Low birth weight (LBW) is associated with diseases in adulthood. The birthweight attributed risk is independent of confounding such as gestational age, sex of the newborn but also social factors. The birthweight attributed risk for diseases in later life holds for the whole spectrum of birthweight. This raises the question what pathophysiological principle is actually behind the association. In this review, we provide evidence that LBW is a surrogate of insulin resistance. Insulin resistance has been identified as a key factor leading to type 2 diabetes, cardiovascular disease as well as kidney diseases. We first provide evidence linking LBW to insulin resistance during intrauterine life.

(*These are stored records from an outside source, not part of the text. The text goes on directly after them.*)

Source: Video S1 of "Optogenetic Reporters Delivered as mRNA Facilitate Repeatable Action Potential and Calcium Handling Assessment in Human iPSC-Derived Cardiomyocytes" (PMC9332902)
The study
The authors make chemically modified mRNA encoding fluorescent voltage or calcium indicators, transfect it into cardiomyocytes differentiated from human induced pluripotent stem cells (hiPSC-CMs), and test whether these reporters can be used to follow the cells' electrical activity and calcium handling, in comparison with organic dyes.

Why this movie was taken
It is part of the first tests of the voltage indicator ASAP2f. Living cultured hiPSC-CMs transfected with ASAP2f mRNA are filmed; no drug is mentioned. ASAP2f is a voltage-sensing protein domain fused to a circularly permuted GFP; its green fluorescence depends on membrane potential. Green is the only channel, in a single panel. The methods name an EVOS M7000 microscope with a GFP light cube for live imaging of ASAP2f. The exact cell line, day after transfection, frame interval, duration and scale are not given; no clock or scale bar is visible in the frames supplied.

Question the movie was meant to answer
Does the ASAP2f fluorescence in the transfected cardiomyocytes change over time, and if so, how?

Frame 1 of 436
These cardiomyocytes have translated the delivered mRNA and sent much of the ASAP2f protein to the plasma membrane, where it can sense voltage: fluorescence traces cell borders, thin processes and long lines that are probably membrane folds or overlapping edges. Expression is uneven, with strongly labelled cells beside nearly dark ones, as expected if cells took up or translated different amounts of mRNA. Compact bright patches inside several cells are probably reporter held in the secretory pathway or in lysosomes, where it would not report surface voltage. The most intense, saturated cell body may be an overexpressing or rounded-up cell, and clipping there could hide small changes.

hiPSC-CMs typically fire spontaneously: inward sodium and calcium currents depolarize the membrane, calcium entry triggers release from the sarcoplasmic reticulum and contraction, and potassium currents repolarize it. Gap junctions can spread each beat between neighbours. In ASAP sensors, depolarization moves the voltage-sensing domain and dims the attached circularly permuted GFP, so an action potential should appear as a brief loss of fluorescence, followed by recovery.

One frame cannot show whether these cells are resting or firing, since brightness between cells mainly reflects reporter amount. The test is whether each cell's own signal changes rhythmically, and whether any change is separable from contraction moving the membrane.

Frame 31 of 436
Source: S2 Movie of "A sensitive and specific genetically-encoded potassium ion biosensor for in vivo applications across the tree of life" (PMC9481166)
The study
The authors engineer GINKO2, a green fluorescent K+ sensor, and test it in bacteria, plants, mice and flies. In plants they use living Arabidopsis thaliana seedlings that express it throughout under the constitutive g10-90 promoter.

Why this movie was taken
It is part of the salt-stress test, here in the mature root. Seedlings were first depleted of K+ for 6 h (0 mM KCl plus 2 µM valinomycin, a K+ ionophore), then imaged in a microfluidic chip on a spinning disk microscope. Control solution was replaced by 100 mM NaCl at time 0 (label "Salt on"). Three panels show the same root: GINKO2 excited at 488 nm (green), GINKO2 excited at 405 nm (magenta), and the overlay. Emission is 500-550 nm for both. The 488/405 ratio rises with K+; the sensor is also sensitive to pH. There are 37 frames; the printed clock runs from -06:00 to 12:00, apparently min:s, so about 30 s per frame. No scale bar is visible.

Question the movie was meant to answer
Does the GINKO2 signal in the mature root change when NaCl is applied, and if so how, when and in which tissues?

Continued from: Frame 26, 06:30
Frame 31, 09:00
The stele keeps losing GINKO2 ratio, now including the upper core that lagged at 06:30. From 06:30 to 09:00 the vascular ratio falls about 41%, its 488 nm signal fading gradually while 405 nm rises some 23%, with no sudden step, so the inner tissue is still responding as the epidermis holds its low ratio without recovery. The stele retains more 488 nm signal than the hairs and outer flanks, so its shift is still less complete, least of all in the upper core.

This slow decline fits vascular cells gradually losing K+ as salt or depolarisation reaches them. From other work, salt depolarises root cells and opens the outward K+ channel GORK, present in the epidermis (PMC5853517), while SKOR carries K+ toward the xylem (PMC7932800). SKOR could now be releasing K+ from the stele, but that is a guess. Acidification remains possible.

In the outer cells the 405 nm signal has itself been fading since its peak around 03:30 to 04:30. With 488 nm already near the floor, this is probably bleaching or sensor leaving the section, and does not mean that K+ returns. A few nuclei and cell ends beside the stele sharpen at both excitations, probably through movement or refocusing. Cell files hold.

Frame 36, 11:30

This might be caused by both genetic (genetic variations of genes controlling glucose homeostasis) and/or environmental factors (due to alterations of macronutrition and micronutrition of the mother during pregnancy, but also effects of paternal nutrition prior to conception) leading via epigenetic modifications to early life insulin resistance and alterations of intrauterine growth, as insulin is a growth factor in early life. LBW is rather a surrogate of insulin resistance in early life - either due to inborn genetic or environmental reasons - rather than a player on its own.